*Problem requirements*
Print every line from the start of the data, and when you reach the line with "Frame 234, 58.5 s", include it and stop. Pictures are not part of the copy.

*Supplied data*

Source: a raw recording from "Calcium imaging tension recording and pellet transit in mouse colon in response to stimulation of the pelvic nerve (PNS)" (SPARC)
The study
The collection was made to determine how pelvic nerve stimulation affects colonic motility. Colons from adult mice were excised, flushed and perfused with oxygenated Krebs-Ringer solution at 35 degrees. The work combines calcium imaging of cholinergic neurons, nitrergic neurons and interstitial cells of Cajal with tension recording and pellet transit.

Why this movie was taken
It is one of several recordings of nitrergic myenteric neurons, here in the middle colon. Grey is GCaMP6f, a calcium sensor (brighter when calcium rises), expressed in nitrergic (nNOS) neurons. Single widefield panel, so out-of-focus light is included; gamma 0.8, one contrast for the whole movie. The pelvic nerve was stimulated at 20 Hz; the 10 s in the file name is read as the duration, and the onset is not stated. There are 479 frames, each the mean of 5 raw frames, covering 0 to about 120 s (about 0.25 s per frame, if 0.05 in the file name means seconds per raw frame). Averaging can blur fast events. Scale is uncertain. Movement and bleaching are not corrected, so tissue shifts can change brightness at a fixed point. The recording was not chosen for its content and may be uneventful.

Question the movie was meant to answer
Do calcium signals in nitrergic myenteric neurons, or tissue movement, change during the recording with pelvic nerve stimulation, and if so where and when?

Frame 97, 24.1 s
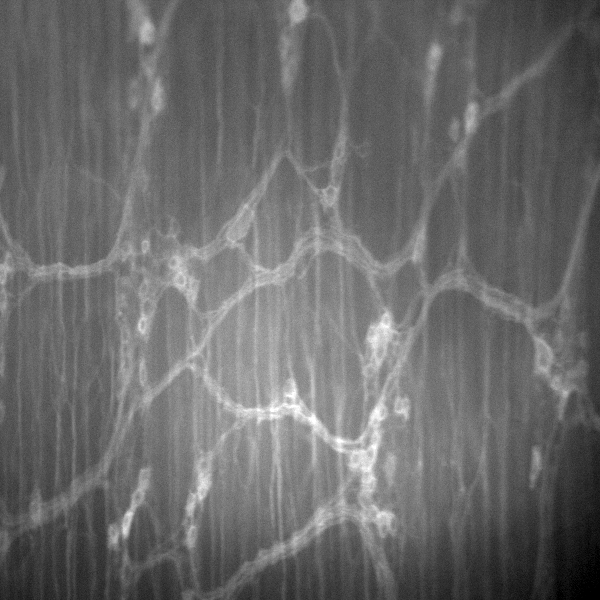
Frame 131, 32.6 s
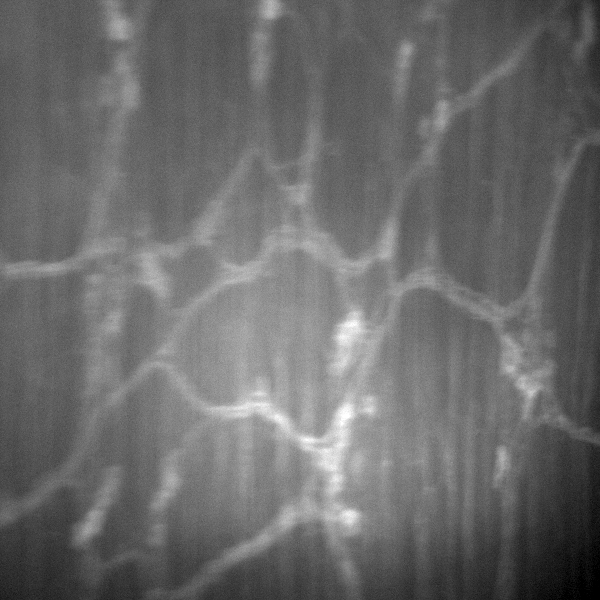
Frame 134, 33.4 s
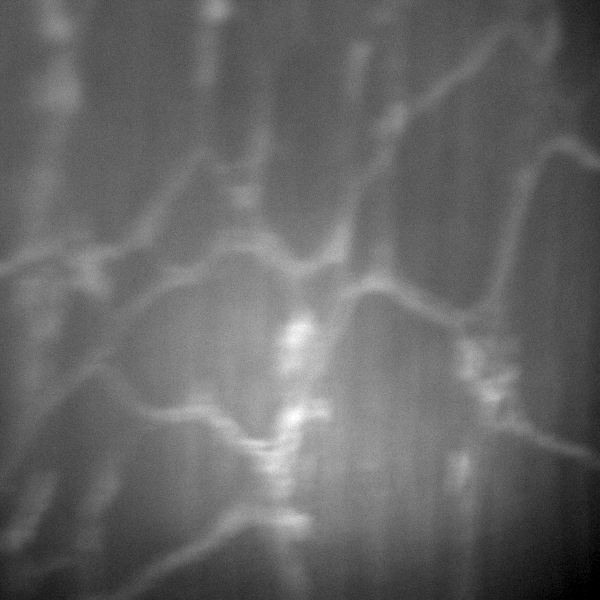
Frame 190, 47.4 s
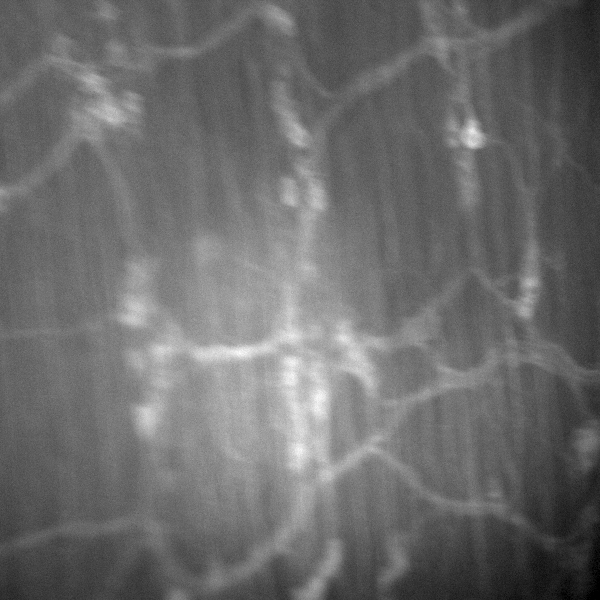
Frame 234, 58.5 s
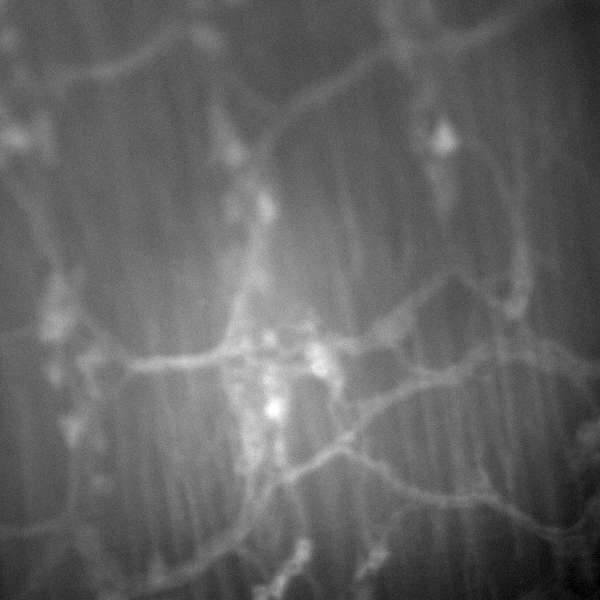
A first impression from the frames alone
One nitrergic neuron switches on during the contraction while its neighbour fades. Seen: a plain ring at 34.9 s becomes a filled, saturated soma by 36.2 s. It still clearly outshines its surroundings at 40.9 s and 42-43 s, after the ganglion has moved off the best-lit spot and blurred. The adjacent, formerly brighter cell does not follow it. Established: other work on this preparation reports that a minority of nitrergic neurons start firing just after contraction begins while others fall silent. Inference: this may be one cell of a recruited subtype, such as a descending interneuron or a stretch-sensitive cell. It switches on 3-4 s after the wall starts moving, which favours recruitment by the motor programme or by stretch over direct pelvic drive.

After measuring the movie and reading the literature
A gut neuron lights up during a contraction
While the bowel wall contracts, one large nitric-oxide neuron becomes brighter than three cells near it and later returns to normal, which fits a contraction-activated class of neuron already described in this preparation.

Three tests that would settle the cause cannot be run here: no calcium-insensitive label was recorded, the stimulus time is unknown, and there are no drugs. What follows is therefore about brightness; calcium is inferred.

Nitrergic neurons in the colon are active between contractions. When a contraction comes, about half stop and a smaller group starts firing (PMC11937701). The first reader proposed that one such switch is visible here.

The brightening is seen, in one of four somata scored. At rest the large upper cell is 0.90 times as bright as the small cell beneath it, never above 0.97 in 46 frames; at 42-43 s the ratio is 1.38, and late in the movie 0.9 again. It gains on three of three nearby cells and on a fibre tract after correcting for uneven light, and in frames taken at the same place in the field. Strong blur alone leaves the ratio at rest. The correction is imperfect: one neighbour also rises 10%, leaving a gain of about 23% against it.

Two parts of the description fail. The saturated soma at 36.2 s appears as the ganglion crosses the best-lit spot, where its neighbours also hit the display limit. That saturation comes from fixed contrast and light, so onset is only known to lie 2-8 s after movement starts. And none of three neighbours falls across the rise, although a small fall in the cell below is not excluded. Averaging five raw frames blurs fast events but cannot create a change lasting seconds; no projection was used.

The cell is not alone. In recording 0525, with cells chosen before the event, 3 of 13 trackable somata rose at least 1.3-fold and 0 of 7 fibre tracts did. In 0527, one of four cells chosen by eye rose cleanly. Recording 0124 was not scored.

The best reading, at about 80%, is the published 'on' nitrergic neuron: about 40% of nitrergic cells, starting just after the larger movement, the long-lasting ones with large somata. An earlier study saw nNOS neurons fire long trains at complex onset and suggested interneurons. Stretch, the motor programme and pelvic input cannot be told apart, and the cell's identity is untested.

All that may be new is pelvic stimulation as the trigger in nitrergic cells. The passages read detail it for cholinergic cells (Fig 7), but the paper says that subtypes are shared across stimuli. This is an ordinary example of a known response.

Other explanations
1. Bright spot plus clipping: explains the saturated look at frames 145-161, where neighbours clip too, but not A/B 1.38 at 169-173, when A is 6% clipped or less. Sole cause about 6%.

2. Focus or tilt: may add to the ratio, since small rings lose more to blur and D changes by 10%. But blurred frames 134-137 stay at 0.91-0.96, and A gains on the broad tract. Sole cause about 9%.

3. Neighbour fading drives the ratio: 0 of 3 neighbours fall across the rise. About 3%.

4. Among calcium causes, motor programme, stretch and direct pelvic drive cannot be separated. The first reader's argument from a 3-4 s delay fails because the delay is 2-8 s.

5. Descending interneuron or stretch-sensitive identity: untested. PMC4639702 suggests an interneuron subclass for similar cells.

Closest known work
PMC11937701 (opened), the nearest. Same: nitrergic GCaMP6f in middle colon, 'on' cells starting just after movement beside 'off' cells, 'long on' cells larger. Differs: nitrergic responses to pelvic stimulation are not described separately in the passages read. That is all that is left as new.

PMC4639702 (opened). Same: some quiet nNOS neurons fire long trains at complex onset while others reduce firing; likely interneurons. Differs: spontaneous complexes, GCaMP3.

PMC3388088, PMC4602087 (abstracts only): mechanosensitive enteric neurons, a possible stretch mechanism; not this experiment.

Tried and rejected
- Onset from frames 145-161: A, B and G all clip.
- Core-to-ring ratio for nucleus filling: about 1.0 throughout, even where a ring is visible; uninformative.
- Background-subtracted ratio to F: unstable where F is near background.
- Frames 174-177: sheared by motion; A/B there was 1.16, 1.05, 1.34, 1.44.
- Half-maximum soma area at frames 128 and 152: regions merged.
- Return at 67-82 s: edge of frame, only frames 305-308 trusted.
- 'topR' cell in 0527: not in track before frame 164.
- Two soma seeds in 0525 with lost tracking (minimum match 0.71-0.72).

*Response area*
Source: a raw recording from "Calcium imaging tension recording and pellet transit in mouse colon in response to stimulation of the pelvic nerve (PNS)" (SPARC)
The study
The collection was made to determine how pelvic nerve stimulation affects colonic motility. Colons from adult mice were excised, flushed and perfused with oxygenated Krebs-Ringer solution at 35 degrees. The work combines calcium imaging of cholinergic neurons, nitrergic neurons and interstitial cells of Cajal with tension recording and pellet transit.

Why this movie was taken
It is one of several recordings of nitrergic myenteric neurons, here in the middle colon. Grey is GCaMP6f, a calcium sensor (brighter when calcium rises), expressed in nitrergic (nNOS) neurons. Single widefield panel, so out-of-focus light is included; gamma 0.8, one contrast for the whole movie. The pelvic nerve was stimulated at 20 Hz; the 10 s in the file name is read as the duration, and the onset is not stated. There are 479 frames, each the mean of 5 raw frames, covering 0 to about 120 s (about 0.25 s per frame, if 0.05 in the file name means seconds per raw frame). Averaging can blur fast events. Scale is uncertain. Movement and bleaching are not corrected, so tissue shifts can change brightness at a fixed point. The recording was not chosen for its content and may be uneventful.

Question the movie was meant to answer
Do calcium signals in nitrergic myenteric neurons, or tissue movement, change during the recording with pelvic nerve stimulation, and if so where and when?

Frame 97, 24.1 s
Frame 131, 32.6 s
Frame 134, 33.4 s
Frame 190, 47.4 s
Frame 234, 58.5 s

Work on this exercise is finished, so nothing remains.